Pada usia berapa anak sebaiknya mulai toilet training?

Jika menurut Anda anak Anda harus mulai melakukan toilet training, mulailah mengamatinya terlebih dahulu. Anda mungkin memperhatikan beberapa perubahan pada gerakan anak Anda bersama dengan ekspresi wajah tertentu.

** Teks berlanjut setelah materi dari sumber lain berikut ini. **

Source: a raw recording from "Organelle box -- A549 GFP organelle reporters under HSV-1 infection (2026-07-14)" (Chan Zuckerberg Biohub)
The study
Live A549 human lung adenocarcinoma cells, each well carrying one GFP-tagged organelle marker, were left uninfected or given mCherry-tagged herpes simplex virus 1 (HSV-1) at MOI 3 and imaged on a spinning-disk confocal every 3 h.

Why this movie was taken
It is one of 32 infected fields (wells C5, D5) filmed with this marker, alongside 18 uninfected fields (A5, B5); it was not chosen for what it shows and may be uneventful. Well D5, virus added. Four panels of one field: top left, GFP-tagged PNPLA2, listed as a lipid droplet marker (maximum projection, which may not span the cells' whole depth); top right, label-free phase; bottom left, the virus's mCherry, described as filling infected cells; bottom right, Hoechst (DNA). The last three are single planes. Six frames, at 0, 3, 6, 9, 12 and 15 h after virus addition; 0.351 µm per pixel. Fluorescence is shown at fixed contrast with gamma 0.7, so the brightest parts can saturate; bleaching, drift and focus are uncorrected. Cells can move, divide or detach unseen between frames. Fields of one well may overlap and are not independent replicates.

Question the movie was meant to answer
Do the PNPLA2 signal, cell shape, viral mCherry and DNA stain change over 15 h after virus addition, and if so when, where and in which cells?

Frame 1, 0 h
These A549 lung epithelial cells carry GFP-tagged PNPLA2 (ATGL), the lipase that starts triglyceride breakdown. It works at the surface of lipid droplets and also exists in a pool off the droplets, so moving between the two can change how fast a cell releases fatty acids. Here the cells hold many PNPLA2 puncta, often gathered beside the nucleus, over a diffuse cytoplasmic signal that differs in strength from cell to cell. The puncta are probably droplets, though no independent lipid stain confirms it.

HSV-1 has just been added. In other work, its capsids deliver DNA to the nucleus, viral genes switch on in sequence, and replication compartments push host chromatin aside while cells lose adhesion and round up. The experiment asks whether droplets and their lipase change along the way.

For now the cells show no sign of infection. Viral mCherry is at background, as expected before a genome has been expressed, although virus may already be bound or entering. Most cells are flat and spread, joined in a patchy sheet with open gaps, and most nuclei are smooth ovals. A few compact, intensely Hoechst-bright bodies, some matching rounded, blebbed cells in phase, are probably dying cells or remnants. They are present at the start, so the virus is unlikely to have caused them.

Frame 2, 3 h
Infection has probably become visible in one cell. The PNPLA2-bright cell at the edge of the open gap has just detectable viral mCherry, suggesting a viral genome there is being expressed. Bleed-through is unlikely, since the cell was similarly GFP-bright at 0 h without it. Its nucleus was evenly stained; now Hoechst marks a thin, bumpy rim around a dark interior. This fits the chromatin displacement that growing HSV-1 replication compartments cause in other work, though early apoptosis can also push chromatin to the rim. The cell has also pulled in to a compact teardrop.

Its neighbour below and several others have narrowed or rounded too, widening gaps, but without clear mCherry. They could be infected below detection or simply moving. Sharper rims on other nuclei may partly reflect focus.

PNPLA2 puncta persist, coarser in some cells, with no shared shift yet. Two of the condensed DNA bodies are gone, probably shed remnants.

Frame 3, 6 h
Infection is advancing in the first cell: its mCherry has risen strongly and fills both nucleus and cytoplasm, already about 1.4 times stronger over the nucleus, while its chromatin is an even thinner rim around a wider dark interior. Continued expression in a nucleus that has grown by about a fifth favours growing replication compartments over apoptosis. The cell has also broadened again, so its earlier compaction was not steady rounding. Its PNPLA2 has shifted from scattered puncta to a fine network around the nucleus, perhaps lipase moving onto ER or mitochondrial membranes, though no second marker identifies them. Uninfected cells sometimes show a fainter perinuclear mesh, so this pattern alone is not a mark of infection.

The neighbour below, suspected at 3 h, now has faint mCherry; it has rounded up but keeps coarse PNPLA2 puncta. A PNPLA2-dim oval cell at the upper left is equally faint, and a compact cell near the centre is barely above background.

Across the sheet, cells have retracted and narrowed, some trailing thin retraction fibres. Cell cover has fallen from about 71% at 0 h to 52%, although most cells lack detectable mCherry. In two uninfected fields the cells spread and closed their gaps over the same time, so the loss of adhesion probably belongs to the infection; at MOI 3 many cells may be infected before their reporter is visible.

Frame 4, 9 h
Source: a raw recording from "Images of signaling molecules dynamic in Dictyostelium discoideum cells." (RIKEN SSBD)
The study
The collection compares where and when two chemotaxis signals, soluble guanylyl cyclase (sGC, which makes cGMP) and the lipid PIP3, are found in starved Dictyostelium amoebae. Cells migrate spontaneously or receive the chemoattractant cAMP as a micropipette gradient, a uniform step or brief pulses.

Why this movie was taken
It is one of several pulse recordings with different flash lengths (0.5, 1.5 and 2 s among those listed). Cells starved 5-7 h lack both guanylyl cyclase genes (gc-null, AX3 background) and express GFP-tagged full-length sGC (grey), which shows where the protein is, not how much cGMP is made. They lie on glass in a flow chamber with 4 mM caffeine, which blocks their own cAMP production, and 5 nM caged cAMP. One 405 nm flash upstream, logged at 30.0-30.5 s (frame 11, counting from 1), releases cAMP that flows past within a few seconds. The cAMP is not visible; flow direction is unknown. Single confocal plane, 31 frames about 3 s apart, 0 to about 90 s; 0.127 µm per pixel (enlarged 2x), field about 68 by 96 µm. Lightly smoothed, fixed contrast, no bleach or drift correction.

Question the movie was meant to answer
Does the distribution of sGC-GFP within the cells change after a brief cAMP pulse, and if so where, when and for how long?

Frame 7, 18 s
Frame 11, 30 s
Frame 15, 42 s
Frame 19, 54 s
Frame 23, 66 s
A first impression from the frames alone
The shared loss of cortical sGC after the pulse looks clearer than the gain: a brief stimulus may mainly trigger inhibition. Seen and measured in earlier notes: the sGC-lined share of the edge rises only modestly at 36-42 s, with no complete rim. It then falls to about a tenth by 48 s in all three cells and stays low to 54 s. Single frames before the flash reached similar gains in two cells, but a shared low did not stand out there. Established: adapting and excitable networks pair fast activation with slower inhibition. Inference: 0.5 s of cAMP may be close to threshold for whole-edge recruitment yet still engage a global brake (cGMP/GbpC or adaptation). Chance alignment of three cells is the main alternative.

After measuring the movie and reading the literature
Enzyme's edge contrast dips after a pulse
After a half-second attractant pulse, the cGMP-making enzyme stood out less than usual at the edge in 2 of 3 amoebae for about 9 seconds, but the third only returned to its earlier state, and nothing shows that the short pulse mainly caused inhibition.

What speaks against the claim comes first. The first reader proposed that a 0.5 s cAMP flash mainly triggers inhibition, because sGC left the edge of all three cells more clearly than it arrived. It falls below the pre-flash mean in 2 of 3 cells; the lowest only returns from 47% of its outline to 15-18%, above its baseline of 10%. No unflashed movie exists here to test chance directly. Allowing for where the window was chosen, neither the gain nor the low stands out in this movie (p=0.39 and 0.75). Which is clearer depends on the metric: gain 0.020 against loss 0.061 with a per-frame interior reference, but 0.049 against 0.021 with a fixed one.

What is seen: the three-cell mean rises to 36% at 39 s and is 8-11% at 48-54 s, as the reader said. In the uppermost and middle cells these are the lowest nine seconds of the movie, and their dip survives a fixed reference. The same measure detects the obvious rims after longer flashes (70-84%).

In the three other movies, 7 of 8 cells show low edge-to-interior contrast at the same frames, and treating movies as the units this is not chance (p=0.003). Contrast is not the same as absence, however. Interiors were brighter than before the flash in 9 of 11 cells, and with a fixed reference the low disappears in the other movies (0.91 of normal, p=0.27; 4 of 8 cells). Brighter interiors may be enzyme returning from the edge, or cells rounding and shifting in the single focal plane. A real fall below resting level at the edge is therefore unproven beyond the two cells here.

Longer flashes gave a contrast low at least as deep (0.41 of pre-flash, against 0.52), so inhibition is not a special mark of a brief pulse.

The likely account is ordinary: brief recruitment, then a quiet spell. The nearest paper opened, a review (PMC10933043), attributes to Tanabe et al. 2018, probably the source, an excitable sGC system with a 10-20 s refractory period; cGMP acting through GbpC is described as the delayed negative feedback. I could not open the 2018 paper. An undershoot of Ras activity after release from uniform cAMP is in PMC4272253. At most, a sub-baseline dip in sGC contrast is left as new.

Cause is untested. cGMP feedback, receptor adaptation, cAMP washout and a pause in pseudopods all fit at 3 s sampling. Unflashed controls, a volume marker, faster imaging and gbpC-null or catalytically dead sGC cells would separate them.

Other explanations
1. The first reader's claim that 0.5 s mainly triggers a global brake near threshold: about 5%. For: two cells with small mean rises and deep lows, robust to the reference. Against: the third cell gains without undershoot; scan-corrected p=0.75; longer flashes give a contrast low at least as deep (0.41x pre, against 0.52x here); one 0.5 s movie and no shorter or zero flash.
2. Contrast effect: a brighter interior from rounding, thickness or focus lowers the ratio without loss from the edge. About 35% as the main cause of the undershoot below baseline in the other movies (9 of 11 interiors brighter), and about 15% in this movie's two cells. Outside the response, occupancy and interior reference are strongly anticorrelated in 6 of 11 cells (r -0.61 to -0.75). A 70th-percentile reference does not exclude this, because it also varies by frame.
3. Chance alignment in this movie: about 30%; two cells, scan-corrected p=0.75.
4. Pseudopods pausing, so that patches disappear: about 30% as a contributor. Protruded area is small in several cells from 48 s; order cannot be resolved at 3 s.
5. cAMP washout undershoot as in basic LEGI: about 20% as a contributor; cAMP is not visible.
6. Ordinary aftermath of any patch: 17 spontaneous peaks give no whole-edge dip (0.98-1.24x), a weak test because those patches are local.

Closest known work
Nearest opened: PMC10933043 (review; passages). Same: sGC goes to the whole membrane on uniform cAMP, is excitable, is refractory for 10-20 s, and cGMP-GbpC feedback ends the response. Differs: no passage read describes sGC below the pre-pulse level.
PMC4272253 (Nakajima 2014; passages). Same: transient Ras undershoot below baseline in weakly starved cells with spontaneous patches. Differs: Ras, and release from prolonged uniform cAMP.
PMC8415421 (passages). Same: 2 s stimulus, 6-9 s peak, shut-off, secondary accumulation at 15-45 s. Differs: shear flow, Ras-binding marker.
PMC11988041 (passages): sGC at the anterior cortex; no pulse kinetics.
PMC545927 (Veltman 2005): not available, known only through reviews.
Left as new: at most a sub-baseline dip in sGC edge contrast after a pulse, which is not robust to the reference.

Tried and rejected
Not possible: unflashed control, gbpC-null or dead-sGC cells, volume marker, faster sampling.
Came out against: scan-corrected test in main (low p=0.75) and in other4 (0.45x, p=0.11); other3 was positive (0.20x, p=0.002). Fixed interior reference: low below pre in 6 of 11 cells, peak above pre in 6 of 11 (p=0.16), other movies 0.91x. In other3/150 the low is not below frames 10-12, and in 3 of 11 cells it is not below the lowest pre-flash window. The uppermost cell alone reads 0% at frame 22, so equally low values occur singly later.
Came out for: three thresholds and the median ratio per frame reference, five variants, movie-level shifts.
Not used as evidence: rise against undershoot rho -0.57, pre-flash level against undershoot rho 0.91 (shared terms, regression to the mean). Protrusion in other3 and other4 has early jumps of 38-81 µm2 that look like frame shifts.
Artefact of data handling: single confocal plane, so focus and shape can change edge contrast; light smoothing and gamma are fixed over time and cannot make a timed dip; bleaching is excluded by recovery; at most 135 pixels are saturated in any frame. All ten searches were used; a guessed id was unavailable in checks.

Sebagai contoh; Jika dia berdiri dengan tenang dengan menyilangkan kaki seperti biasanya, atau jika dia memegang alat kelaminnya, Anda mungkin menyimpulkan bahwa kandung kemihnya penuh dari situasi seperti itu dan Anda mungkin berpikir dia perlu pergi ke toilet.

BAGAIMANA MENGETAHUI BAHWA ANAK SIAP?

Selain ekspresi wajah dan gerakan tertentu yang disebutkan di atas, beberapa situasi dapat disebutkan yang menunjukkan bahwa anak siap untuk toilet training. Anda dapat membuat daftar situasi ini sebagai berikut:

  • Umumnya menunjukkan keinginan untuk mandiri
  • Kemampuan untuk mengikuti instruksi
  • Emas tetap kering lebih lama dari sebelumnya
  • Pergerakan usus teratur
  • Meniru orang dewasa yang membuatnya iri (seperti saudara laki-laki, perempuan)
  • Kesediaan untuk menyenangkan
  • Bisa duduk dan berdiri sendiri di toilet
  • Kemampuan untuk mengungkapkan keinginannya dengan berbicara

Dengan situasi seperti ini, jika anak Anda mengenakan celana, piyama, dll. Jika bisa diturunkan dan diangkat dengan sendirinya, maka toilet training diharapkan lebih nyaman dan berhasil. Tetapi ini bukanlah suatu kewajiban, tidak perlu bagi anak untuk mengembangkan kemampuan ini untuk memulai toilet training. Jika tidak, dimungkinkan untuk memulai pendidikan sesuai dengan gejala yang diamati dan menghasilkan pendidikan yang berhasil.

Di sisi lain, toilet training dipengaruhi oleh sejumlah faktor budaya serta perkembangan individu. Dengan kata lain, meskipun di beberapa belahan dunia, anak-anak menjadi sasaran toilet training sejak usia dini, pendidikan dapat dimulai pada usia yang lebih dewasa di berbagai tempat. Oleh karena itu, orang tua disarankan untuk menentukan usia yang tepat untuk anak-anak mereka dan memulai pendidikan yang sesuai.